Its central figures, Anwar Congo and Herman Koto, embody the banality of evil as they repeatedly discuss the same atrocious acts over and over again. Maybe this is a comment by the directors about how something stops being shocking if we are exposed to it enough, but as a cinematic spectacle it makes for a documentary that occasionally piques the interest but is often quite tedious. Viewers will decide for themselves whether its climax is revelatory or just another stage managed set piece in a movie that seems content to exist in the moment of the spectacle it's created.

Talk to your kids about ...

  • Families can talk about the violence in The Act of Killing. Did it surprise you that the interviewees had no regrets about killing so many people? How did that make you feel? Did the re-enacting of the violence feel any less brutal than if the real atrocities had been shown on screen?

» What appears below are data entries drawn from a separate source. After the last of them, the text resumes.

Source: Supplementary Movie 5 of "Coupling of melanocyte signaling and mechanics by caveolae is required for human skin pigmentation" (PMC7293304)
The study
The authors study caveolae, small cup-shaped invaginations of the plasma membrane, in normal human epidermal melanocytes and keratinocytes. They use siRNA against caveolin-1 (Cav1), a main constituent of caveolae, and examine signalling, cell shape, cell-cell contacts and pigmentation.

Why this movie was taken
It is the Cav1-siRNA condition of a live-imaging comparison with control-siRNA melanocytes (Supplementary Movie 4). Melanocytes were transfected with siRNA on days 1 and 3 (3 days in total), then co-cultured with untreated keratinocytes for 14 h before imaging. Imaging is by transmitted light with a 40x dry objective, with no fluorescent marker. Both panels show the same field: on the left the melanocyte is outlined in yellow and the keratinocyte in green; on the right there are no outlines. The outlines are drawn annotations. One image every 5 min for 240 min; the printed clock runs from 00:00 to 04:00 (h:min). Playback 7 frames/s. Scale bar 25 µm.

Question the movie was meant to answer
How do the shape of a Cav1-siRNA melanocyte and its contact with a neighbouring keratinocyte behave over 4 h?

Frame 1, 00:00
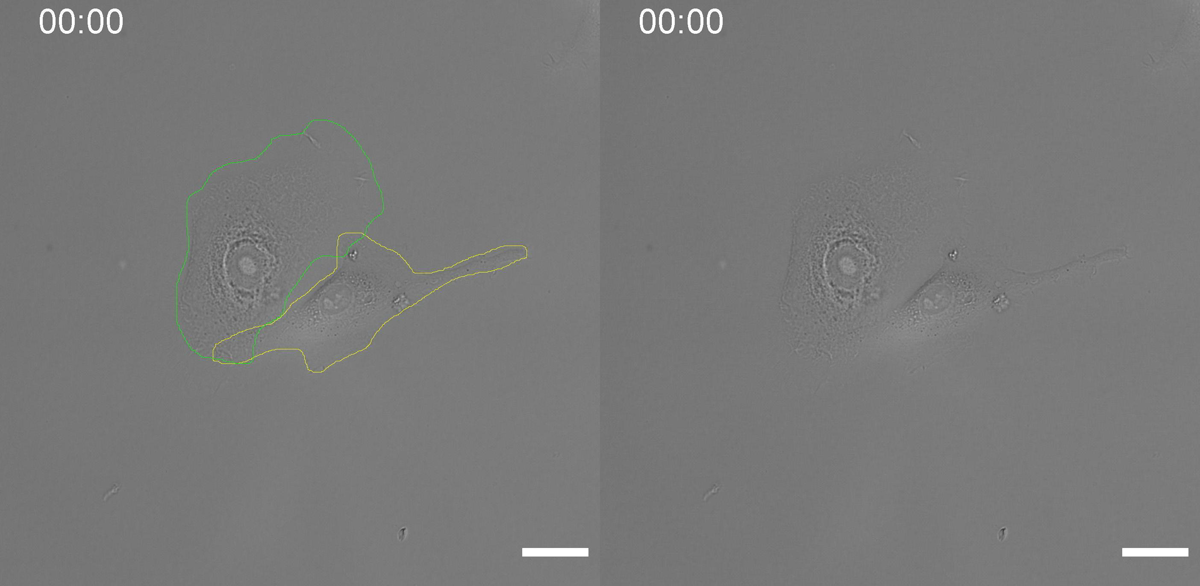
The system is a minimal epidermal pigment unit: one melanocyte touching one keratinocyte. In skin, melanocytes make melanin in melanosomes, extend actin- and microtubule-based dendrites between keratinocytes, and pass pigment across these contacts, while keratinocytes send back secreted factors that promote dendrite growth and pigmentation. Caveolae, built from Cav1 with cavins, can buffer membrane tension and organise signalling, so losing Cav1 could alter how the melanocyte shapes itself and holds its neighbour. Only the melanocyte received Cav1 siRNA; the keratinocyte was untreated, although knockdown itself cannot be seen in transmitted light.

After 14 h of co-culture, the two cells are already in contact. The keratinocyte is well spread, with a broad thin lamella and granular organelles packed around a nucleus with a prominent nucleolus. The melanocyte is smaller and polarised: one slender process, roughly 40 µm long, points away from the keratinocyte, while a blunter extension at the opposite pole overlaps the keratinocyte's margin. A second overlap lies near the melanocyte's upper corner, with a narrow gap between the two sites. Contact is therefore local rather than along the whole border. Whether overlap means adhesion, and whether these protrusions are stable or dynamic, a single frame cannot tell.

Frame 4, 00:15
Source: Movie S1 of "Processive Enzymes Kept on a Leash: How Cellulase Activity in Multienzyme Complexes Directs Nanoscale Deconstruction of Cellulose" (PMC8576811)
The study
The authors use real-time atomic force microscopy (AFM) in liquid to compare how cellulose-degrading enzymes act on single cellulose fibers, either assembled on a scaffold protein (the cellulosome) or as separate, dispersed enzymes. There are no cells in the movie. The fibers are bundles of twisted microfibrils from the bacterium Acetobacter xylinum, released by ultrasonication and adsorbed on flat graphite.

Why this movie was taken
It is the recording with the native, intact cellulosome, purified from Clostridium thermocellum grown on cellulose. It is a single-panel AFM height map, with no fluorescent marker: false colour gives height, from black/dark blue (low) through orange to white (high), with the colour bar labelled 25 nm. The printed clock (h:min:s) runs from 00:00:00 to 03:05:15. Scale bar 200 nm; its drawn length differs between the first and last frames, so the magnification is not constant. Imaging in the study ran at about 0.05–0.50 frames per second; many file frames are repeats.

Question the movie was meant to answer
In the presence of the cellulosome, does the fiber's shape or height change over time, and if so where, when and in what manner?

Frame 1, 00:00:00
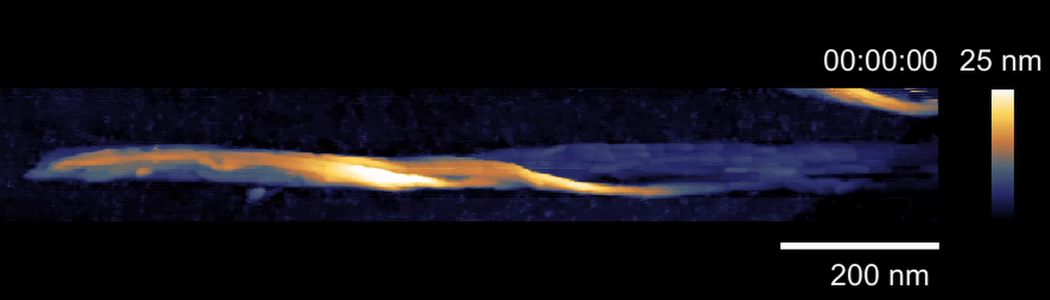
The system is a crystalline solid being attacked by a very large enzyme complex. Bacterial cellulose consists of glucan chains packed into microfibrils, which bundle into a twisted ribbon, so enzymes can reach only exposed surface chains and chain ends. In the *C. thermocellum* cellulosome, a scaffold protein carries a cellulose-binding module and a row of cohesins that hold the dockerins of many enzymes. Endoglucanases cut within chains and exoglucanases run along them releasing mainly cellobiose, so complementary activities work side by side on one patch. The recording asks whether this clustering erodes the fiber locally or along its whole length.

At the start, the fiber is still substantial and continuous for over a micrometre, from a tapered free end to beyond the imaged area. Its microfibrils are bundled unevenly: where the ribbon twists over itself it reaches 25 nm, the top of the height scale, so early losses there would be hidden. An oblique ridge, still about 23 nm tall, slopes down into a broad, flat sheet only about 3 nm high, where microfibrils probably lie splayed on the graphite. A second fiber enters at the edge. A small particle beside the thick part could be a cellulosome or a cellulose fragment; height alone cannot identify it. One frame cannot show degradation, so these uneven heights are the baseline.

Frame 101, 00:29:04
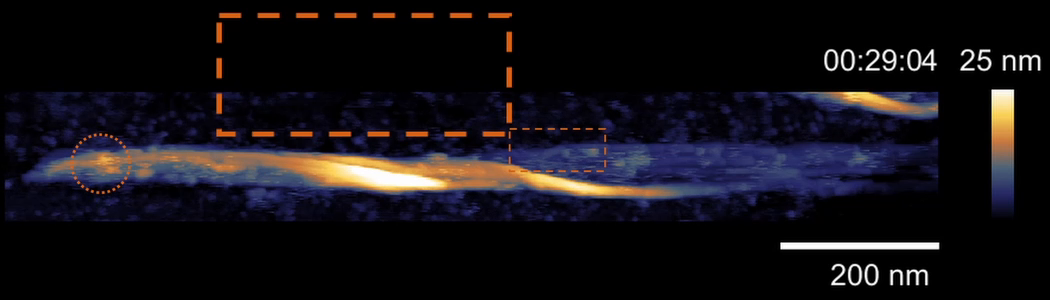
Cellulosomes are probably binding to the cellulose, but no lasting loss of material can be seen yet. Within about 7 min, small particles dot the graphite and low, streaky bumps appear on the splayed microfibril sheet, which was smooth at the start. The streaks suggest loosely held or flexible complexes that move as the tip passes, although tip disturbance could add to them. Most bumps come and go, but one on the far part of the sheet is present at both 25 and 29 min, as expected for a complex anchored by its binding module.

Near the tapered end, a bump rises 3-4 nm above the ridge from about 24:27, where the authors' circle marks it, and is still there at 29:04. Staying nearly in place for almost 5 min fits a firmly held multi-enzyme complex, although a lifted microfibril could look similar. The ridge around it keeps its height of about 14 nm, so this site is occupied rather than eroded. The thick twist and oblique ridge also keep their profiles. Binding alone therefore does not show productive cutting.

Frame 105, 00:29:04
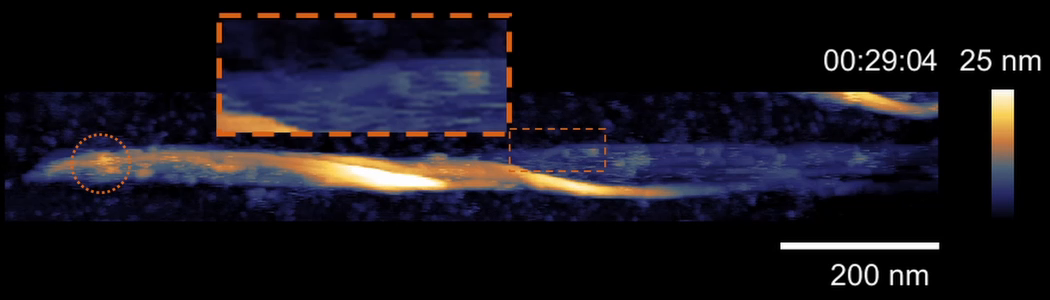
The cellulose does not change here, because this is the same instant at 29 min with the boxed edge of the splayed microfibril sheet now enlarged. The larger view supports the idea that complexes are sitting on the sheet: two separate bumps lie just inside its margin, the taller one standing several nanometres above the surface and roughly 15–20 nm across, in the size range reported for compact cellulosomes, though the tip broadens such objects. Their streaked outlines fit a flexible scaffold, held by its binding module while its enzyme-bearing arms shift under the tip. A loosened microfibril end could look similar.

The sheet beneath and beside them is still continuous, and its border with the graphite is unbroken, with no pit or notch next to either bump. This patch is therefore a baseline before any visible erosion. If these are working cellulosomes, the sheet should later thin or break near them.

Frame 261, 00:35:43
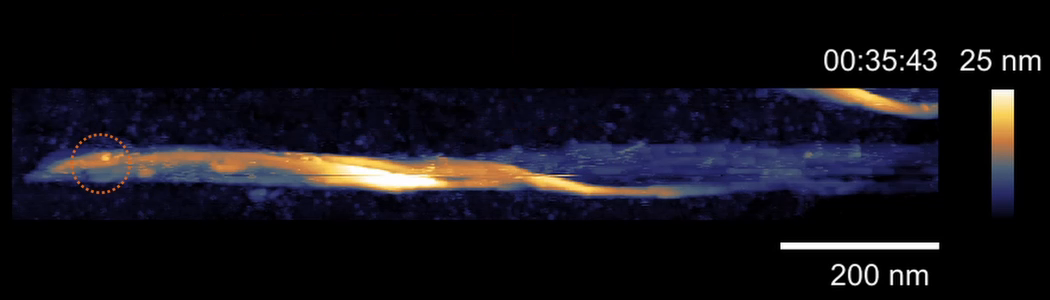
The first lasting loss of cellulose appears on the outer slope of the oblique ridge, where a complex, probably a cellulosome, has been sitting. From 31:02 to 33:39 a bump stays on the crest there, then moves about 35 nm up the ridge toward the twist by 34:58. Behind it, a stretch roughly 60 nm long sinks by 2-3 nm by 35:43, while the taller upper ridge loses only 1-2 nm and the low tail beyond keeps its height. Clustered endo- and exoglucanases stripping neighbouring surface chains would produce such a local dip, although a loosened microfibril settling onto the graphite could also lower it.

On the nearby splayed sheet, a bump roughly 20 nm across is prominent by 31 min, then flattens, and by 33:39 a smaller one lies about 30 nm closer to the free end, where it remains until 34:58. One complex that releases and regrips, or one leaving and another landing, would look the same. The sheet left behind stays continuous, so occupancy there has not become erosion.

Streaky bumps also gather on the flank of the thick twist, most strongly around 32 min, then fade; transient binding or loosened microfibrils could explain them. Near the free end, the bump on the ridge persists through the whole interval above an intact crest, so long residence alone does not guarantee cutting.

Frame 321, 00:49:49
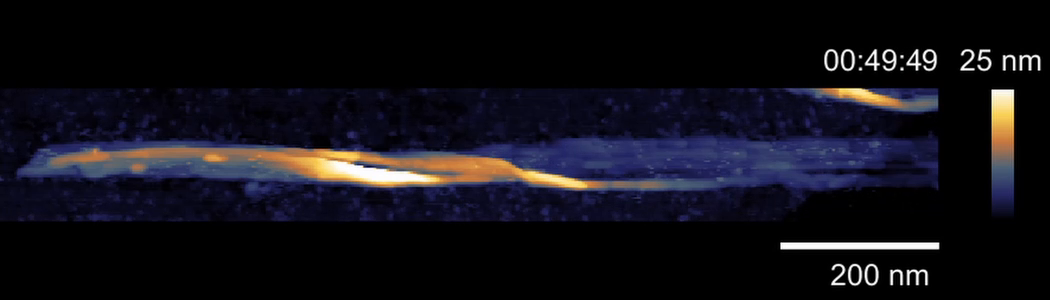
The thick twist is starting to split lengthwise. Only a faint seam separated its tallest strand from the one beside it at first. By 43:59-44:39 a short, low slit lies between them, and from 47:32 to 49:49 it persists as a longer cleft while both strands remain continuous. Cellulosomes have probably loosened or removed chains where the bundles meet, letting them part. The tip tracks poorly beside steep walls, and the scan turns coarser at 47:32, so the cleft's exact width is uncertain.

The loss on the outer slope of the oblique ridge also lasts. It deepens until 40:04, when the crest there is about 5 nm below its early height, then holds through 44:39. The tall part of the ridge now ends in a step instead of a smooth slope, so chains were removed or a microfibril came off from one short stretch only.

Visiting complexes behave differently from one another. The bump near the free end has gone by 40:04, after about 13 min, and leaves no pit. A tall bump on the sheet at 41:22 is gone by 44:39, whereas another, circled on the ridge, stays nearly in place from 43:59 to 49:30, as a firmly bound complex would. At 49:30 small bumps also appear at the end of the broad bundle, close to where it joins the ridge, and are no longer distinct at 49:49.

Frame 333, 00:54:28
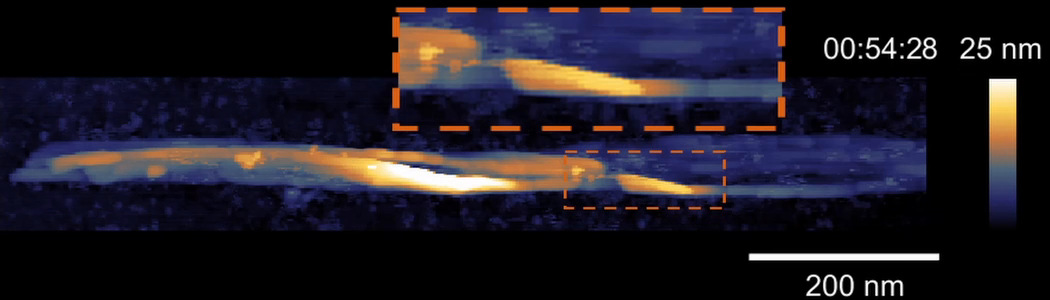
The cellulose has now been cut across locally, where the broad microfibril bundle runs into the oblique ridge. The two were joined at 49:49. By 53:19 a narrow notch separates them, and it deepens and widens along the lower flank through 54:28, while the ridge beyond keeps most of its height. Cellulose still about 12 nm high spans the gap, so only the upper layers are severed.

Such a sharp cut fits clustered enzymes: endoglucanases probably nick neighbouring chains and exoglucanases strip the new ends before they can re-pair with the crystal. Small bumps lay on this bundle end at 49:30, just before the gap was seen, and again at 53:42; at 54:28 one about 15 nm across sits by the cut edge. Complexes therefore visited this spot before and during cutting, although none can be shown to have made the cut. Strain released in the bent ribbon, or tip force, could help open the gap.

The lengthwise cleft in the thick twist persists, supporting real splitting. Much of the fiber otherwise keeps its height, so degradation remains local.

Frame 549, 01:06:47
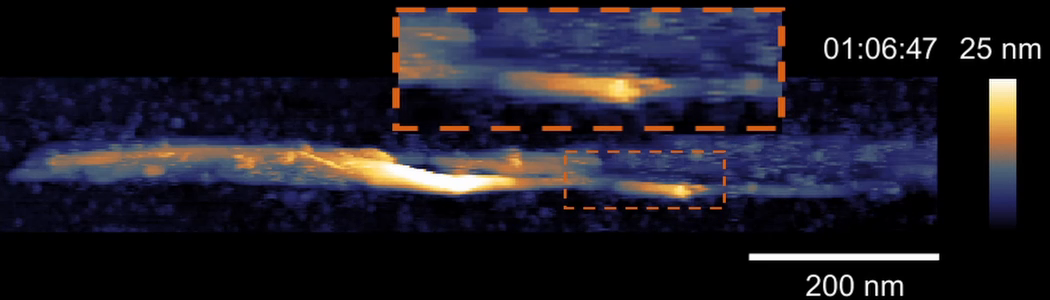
Cellulose beside the cut now comes down on both sides, so attack is probably spreading from the new ends. The loss on the oblique ridge starts at its cut end: by 55:37 that end has dropped by about 4 nm while the far end is still about 20 nm tall, and by 56:46 the whole ridge is lower. It stays reduced from 59:32 to 01:03:21, rising from about 11 nm at the cut to 17 nm at the far end, although uneven scan lines exaggerate the first drop. The bundle end facing it lowers from about 15 to 12 nm by 58:47 and then holds, while thin lower layers still span the gap. This fits exoglucanases stripping freed chains from the new ends. The ridge's sudden step suggests that a loosened microfibril also detached or collapsed flat, perhaps helped by the tip.

The bump by the cut is gone at 56:46, consistent with a transient complex. Another, on the bundle farther from the cut, stays nearly in place from 59:32 onward. From 01:04:53 a lump sits on the ridge remnant: at its far end first, bulging over the lower edge at 01:05:39, and compact near the far end again at 01:06:47. This could be a moving cellulosome or shifting loose cellulose. The far sheet looks patchier, but noisier imaging makes its erosion uncertain. The thick twist remains at or above the top of the height scale.

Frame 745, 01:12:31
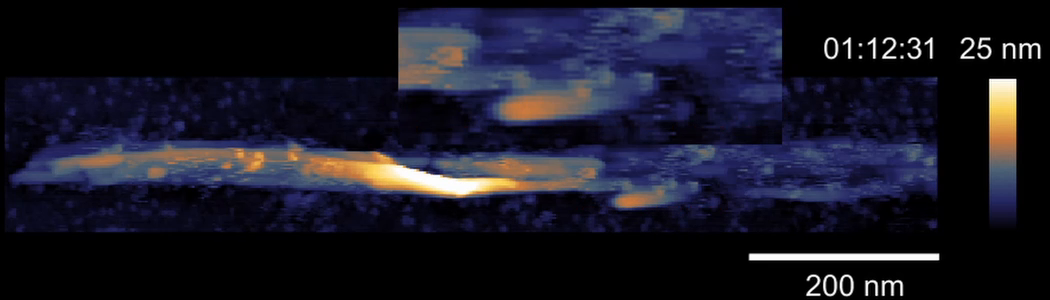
The severed ridge remnant now comes off the fiber, so local cutting releases a whole cellulose fragment rather than only thinning the surface. A lump changes place on it, lying over its flank nearer the cut at 01:07:33, absent at 01:08:19, at the far end at 01:08:42 and near the middle at 01:09:51; it could be a cellulosome regripping, or loosened microfibrils shifting. At 01:09:51 the remnant's low cut end also stands up abruptly, from about 12 to 17 nm, and stays high until 01:11:22. The remnant has probably lost its hold at that end and lifted or rolled, although a complex spread over or under it could raise it too.

At 01:11:45 the remnant appears as two prongs at its cut end, divided along a straight scan line, so it is most simply one piece that moved in mid-scan. By 01:12:08 it lies about 10 nm aside on the graphite, lower than before, with a faint tail toward the sheet. The thin layers that bridged the lower flank are gone. Enzymes probably cut the last tethers, and the tip may then have pushed the piece.

The facing bundle end hardly recedes, so stripping there has stalled. A bump near that end from 01:11:45 may be a cellulosome or debris.

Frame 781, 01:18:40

  • Discuss some of the language used in the documentary. How do the interviewees talk about their victims? Do they seem remorseful?

  • What did you know about this period of history? Would you like to know more? Why do you think some historical events are better known than others?

  • Discuss what the filmmakers were trying to do by using movie genres, professional sets, props, and make-up techniques in the documentary. How did these techniques compare to other documentaries you might have seen?